_HOW TO COMPLETE THIS TASK:_ Where in the records does the word "thickens" appear? Copy each line that holds it.

'''

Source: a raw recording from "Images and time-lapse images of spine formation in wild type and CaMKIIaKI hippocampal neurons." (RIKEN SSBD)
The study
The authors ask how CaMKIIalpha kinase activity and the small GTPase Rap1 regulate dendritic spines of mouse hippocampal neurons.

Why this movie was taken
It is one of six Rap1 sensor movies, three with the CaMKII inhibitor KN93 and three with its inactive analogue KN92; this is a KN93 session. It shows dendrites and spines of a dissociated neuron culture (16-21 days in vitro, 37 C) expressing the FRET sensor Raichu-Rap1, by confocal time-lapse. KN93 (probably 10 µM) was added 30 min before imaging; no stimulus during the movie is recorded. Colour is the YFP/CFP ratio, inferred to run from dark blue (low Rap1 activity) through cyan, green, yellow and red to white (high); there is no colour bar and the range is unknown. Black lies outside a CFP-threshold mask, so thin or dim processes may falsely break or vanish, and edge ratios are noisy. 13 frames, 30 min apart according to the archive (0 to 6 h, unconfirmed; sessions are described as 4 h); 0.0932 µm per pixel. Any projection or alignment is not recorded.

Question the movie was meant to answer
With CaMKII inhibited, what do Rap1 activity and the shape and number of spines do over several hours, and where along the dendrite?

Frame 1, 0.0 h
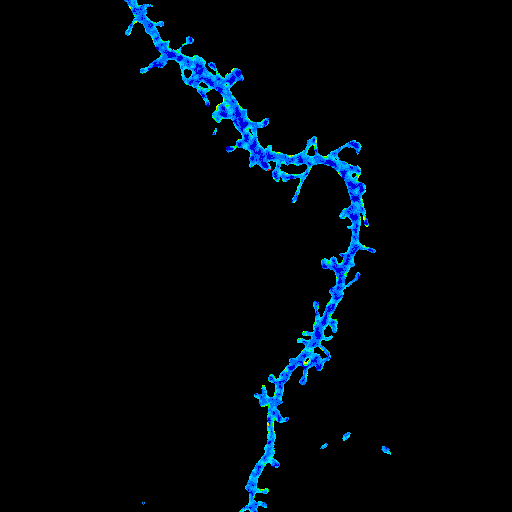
This hippocampal neuron receives most of its excitatory input on dendritic spines, actin-filled protrusions whose heads carry glutamate receptors. Normally, calcium entering through NMDA receptors loads calmodulin, which activates CaMKII; the kinase then strengthens synapses and stabilises spine actin, partly by acting on regulators of small GTPases such as SynGAP, which can switch off Rap1. In other studies of cultured neurons, active Rap1 favours thinner spines and removal of AMPA receptors. KN93 prevents calmodulin from activating CaMKII, so the experiment asks whether losing this drive lets Rap1 activity rise and spines change. Raichu-Rap1 reports the balance between GTP loading and GTP hydrolysis.

At this point, after about 30 min in drug, Rap1 activity is low and nearly even along the dendrite: the shaft and most spine heads sit near the bottom of the ratio scale, and the higher values are mostly scattered pixels on the mask edge, where the ratio is noisy. The dendrite is well spined, with stubby bumps, several headed spines and some long, thin, filopodium-like protrusions near the bend. Small loops are probably neighbouring protrusions that overlap, and detached pieces may be spine heads whose necks fall below threshold. Without a pre-drug frame, KN93's early effect cannot be judged.

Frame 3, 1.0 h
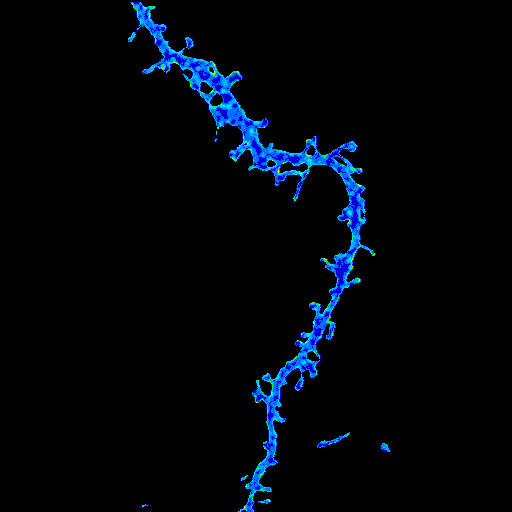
Rap1 activity stays at the low end of the sensor's scale through the first imaged hour, with no sustained rise in shaft or spine heads. So continued CaMKII inhibition has not yet visibly shifted Rap1's balance, although the scale is uncalibrated, so the fraction of Rap1 in its inactive, GDP-bound state is unknown, and any shift during the 30 min before imaging would have been missed.

Spines do remodel, while the dendrite keeps most of them. The hooked protrusion at the bend straightens into a headed one between 0.5 and 1.0 h, a long thin spine beyond the bend shortens slightly, and another further along fills out its narrow tip into a head that bends over. The long filopodium-like protrusion before the bend persists. Such reshaping probably reflects ordinary actin turnover, and this session alone cannot credit it to the drug. The upper dendrite looks broader and more perforated, probably because spines lie against the shaft, though focus or threshold could contribute. Likewise, the fragments joining nearby suggest a dim neurite crossing threshold rather than growth.

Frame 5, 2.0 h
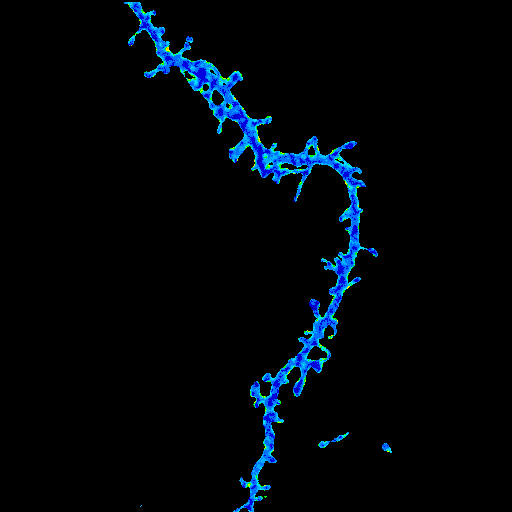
Rap1 activity still sits low on the sensor's scale about 2.5 h into KN93, in shaft and spine heads alike. Edge ratios jump at 1.5 h and are still raised at 2.0 h, but the interior of shaft and spines hardly moves, and the jump comes as the visible outline shrinks, so it looks like edge noise rather than a wave of Rap1 activation. So far, CaMKII inhibition alone is not visibly raising Rap1 activity.

The dendrite keeps most of its spines but reshapes several. Just past the bend, a thin, headless protrusion gains a bulbous tip; further along, one spine rounds up its head, now about 0.9 µm wide, while another lengthens and thickens into a long club. In contrast, a protrusion lying against the outer side of the bend has shrunk to a small bump. Gains and losses side by side suggest local actin turnover rather than general collapse or thinning, though the drug could still be altering its rate.

Near the upper dendrite, a previously detached head now shows its neck, supporting the earlier reading of sub-threshold necks.

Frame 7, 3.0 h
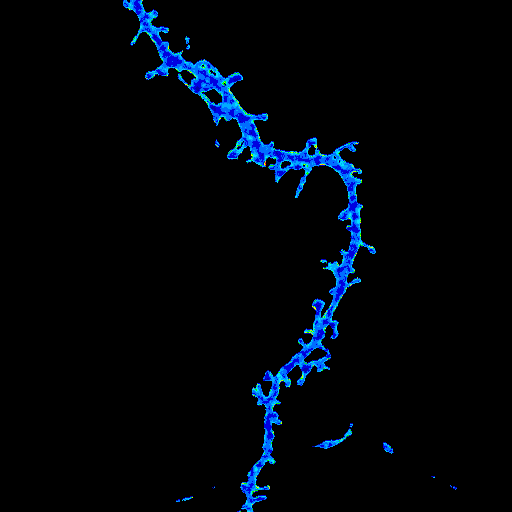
Rap1 activity remains low on the sensor's scale about 3.5 h into KN93, and spines that change shape show no sustained rise of their own. At this resolution, then, remodelling proceeds without a detectable local change in Rap1 activity.

The neuron keeps most of its spines but continues to reshape them individually. At the outer bend, a headed spine holds its rounded tip until 2.5 h, then becomes thin and hooked by 3.0 h. Further along, the long club-shaped spine curves until its tip meets a small bump on the shaft at 2.5 h; by 3.0 h the two are apart, with the club shortened by about a third, from 2.9 to 1.8 µm, and the bump drawn out into a stub. A hooked neighbour thickens. The filopodium-like protrusion before the bend persists without maturing a clear head. Actin disassembly in some spines and assembly in others probably explains this mix; in other cultured hippocampal neurons, actin mobility is also set spine by spine (PMC4736993).

On the upper dendrite, two thin protrusions now appear as detached tips. Both had shown their necks at 2.0 h, so thinning or dimming is likelier than true severing.

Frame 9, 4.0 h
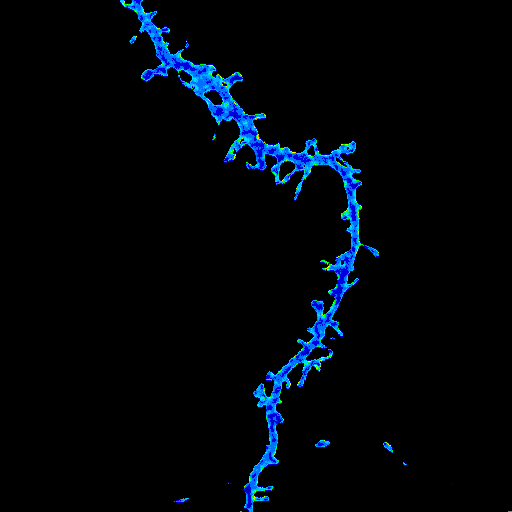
Rap1 activity remains low about 4.5 h into KN93, with shaft and larger spine heads still near the bottom of the sensor's scale. The filopodium-like protrusion before the bend reads somewhat higher at 3.5 h and eases only partly by 4.0 h, but it has read as high before and its length is unchanged, so this is no evidence of sustained Rap1 activation.

Spine shape changes remain reversible. The outer-bend spine that had become thin and hooked regains a broad head by 4.0 h, mostly after 3.5 h, so its earlier thinning was not commitment to loss. Before the bend, a club-shaped spine narrows to a pointed tip, a neighbouring stub extends a hooked process, and the gap between adjoining protrusions widens into a long loop. Beyond the bend, a hooked spine straightens and thins. Actin is probably still being assembled and disassembled spine by spine, despite CaMKII inhibition.

Most spines persist. One thin upper protrusion now leaves only a detached tip, probably because its neck dropped below threshold.

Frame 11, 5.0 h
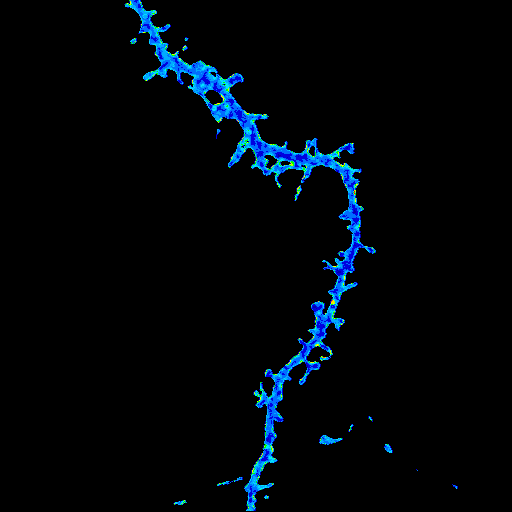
Rap1 activity remains low about 5.5 h into KN93: shaft and larger spine heads stay near the bottom of the sensor's scale. The distal filopodium-like protrusion before the bend reads higher at 5.0 h, but its middle has fallen below threshold at the same time, so a thin, dim process with a noisy ratio is likelier than local Rap1 activation or true severing.

The dendrite still remodels its spines individually. Beside that protrusion, the long loop collapses into a compact club by 4.5 h, then a thin hooked process extends as neighbouring protrusions meet in a bridge, much as they did in the first hours, probably by overlap rather than fusion. A pointed spine nearby becomes blunt, then tapers again, while the outer-bend spine loses its broad head, so its recovery at 4.0 h was temporary. Further along, one large headed spine tilts at 4.5 h but keeps its size. Actin turnover therefore probably continues unevenly, with some heads stable and others fluctuating, and no general spine loss.

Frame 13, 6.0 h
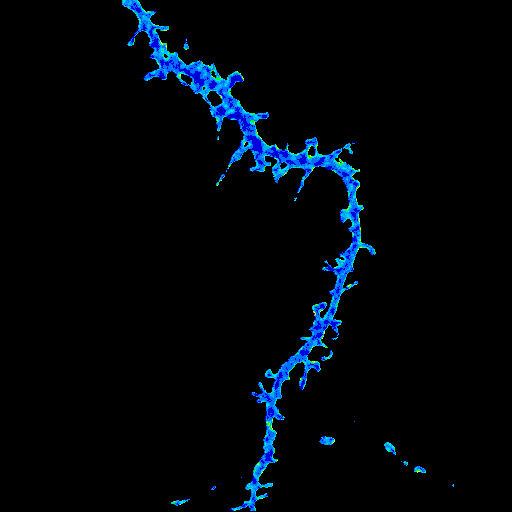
Rap1 activity remains low about 6.5 h into KN93, with shaft and most spine heads still near the bottom of the sensor's scale. The filopodium-like protrusion before the bend reconnects at 5.5 h with a low ratio, supporting noise and dimming over local Rap1 activation or severing at 5.0 h; its tip drops out again at 6.0 h without any rise.

The dendrite keeps remodelling spine by spine. Before the bend, the pointed spine shortens to a blunt stub by 5.5 h, then a long, thin, filopodium-like process reaches nearly 3 µm further by 6.0 h, probably by renewed actin assembly. The nearby bridge opens, as expected if its protrusions were overlapping rather than fused. Further along, the large headed spine bends its head over into a hook, as it did at 1.0 h, but keeps most of its size: its outline is still about twice that at the start.

Most spines persist, and an upper detached tip regains its neck. Over this session, CaMKII inhibition therefore accompanies ongoing remodelling without a sustained Rap1 rise or broad spine loss; KN92 sessions are needed to judge the drug's effect.

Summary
Dendritic spines hold excitatory synapses on actin scaffolds that are continually built and dismantled. Calcium-calmodulin activates CaMKII, which helps stabilise them and influences small GTPases, including Rap1; KN93 blocks that activation. In this neuron, Raichu-Rap1 reads low in shaft and spine heads from 0 to 6 h, about 0.5 to 6.5 h into the drug by archive timing. The scale is uncalibrated, so the fraction of inactive Rap1 is unknown. Edge ratios rise and fall repeatedly (high at 0, 1.5, 2.0 and 5.5 h), mostly when the visible outline shrinks, and a thin filopodium-like protrusion reads higher at times, including 3.5 and 5.0 h; both probably reflect noise.

The dendrite keeps most of its spines while their shapes fluctuate. The outer-bend spine is headed until 2.5 h, thin and hooked at 3.0 h, broad again at 4.0 h, then thin. Beyond the bend, another spine about doubles its outline by 2.0 h (0.5 to 1.0 µm²) and stays large to 6.0 h, although its head bends over at the end. Before the bend, a club-shaped spine becomes pointed at 4.0 h and blunt at 5.5 h, then a thin process reaches nearly 3 µm further by 6.0 h. Spine-by-spine actin turnover probably drives these changes.

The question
The movie answers partly. With KN93 present, Rap1 shows no sustained rise and no clear proximal-distal pattern. Spines read higher than the shaft core only because they are thin; at equal distance from the edge the two match. A rough protrusion count varies between 24 and 35 per frame with no decline, but masked necks make single gains and losses uncertain. Shape changes occur along the whole dendrite. Some spines end thinner and at least one ends larger, so there is no general thinning. Two KN92 sessions, shown on a colour scale that may differ, also read low and reshape a similar share of their spine outline per 30 min (about 0.5, against 0.54 here; other KN93 sessions 0.36 and 0.49). Nothing here is therefore distinctive of CaMKII inhibition, but so few sessions without pre-drug frames cannot exclude an effect. KN93 also has off-target effects in other work, including on ion channels.

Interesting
First, a blunt spine seems to extend a filopodium-like process by 6.0 h. A mature-looking spine may return to exploratory growth, perhaps after losing its presynaptic partner. I am confident of the shape change, but not of its cause; an overlapping thin process is possible. Imaging actin with PSD-95 and a presynaptic marker, at shorter intervals, would test this.

Second, the paired protrusions forming a small loop just before the bend persist from 0 to 6 h while neighbours fluctuate, although the ring opens at 1.5, 4.5 and 5.5 h. They might contact a common axon, or share local stabilisation. I am fairly sure of the persistence, and unsure whether they touch. Super-resolution imaging or electron microscopy of the same site would tell.

Third, a spine enlarges and stays large for hours in KN93 without a visible lasting Rap1 change of its own. Other regulators, such as Rac1, RhoA or cofilin, may drive this; in hippocampal slices, Rac1 activation enlarges spines even when CaMKII is inhibited (PMC12658306). My confidence is moderate to low, because 30 min sampling and edge noise could hide brief signals. Faster FRET imaging with a Rap1-insensitive control sensor, then Rap1 knockdown, would test it.

'''

_SOLUTION TO THE PROBLEM:_
The dendrite keeps most of its spines but reshapes several. Just past the bend, a thin, headless protrusion gains a bulbous tip; further along, one spine rounds up its head, now about 0.9 µm wide, while another lengthens and thickens into a long club. In contrast, a protrusion lying against the outer side of the bend has shrunk to a small bump. Gains and losses side by side suggest local actin turnover rather than general collapse or thinning, though the drug could still be altering its rate.
The neuron keeps most of its spines but continues to reshape them individually. At the outer bend, a headed spine holds its rounded tip until 2.5 h, then becomes thin and hooked by 3.0 h. Further along, the long club-shaped spine curves until its tip meets a small bump on the shaft at 2.5 h; by 3.0 h the two are apart, with the club shortened by about a third, from 2.9 to 1.8 µm, and the bump drawn out into a stub. A hooked neighbour thickens. The filopodium-like protrusion before the bend persists without maturing a clear head. Actin disassembly in some spines and assembly in others probably explains this mix; in other cultured hippocampal neurons, actin mobility is also set spine by spine (PMC4736993).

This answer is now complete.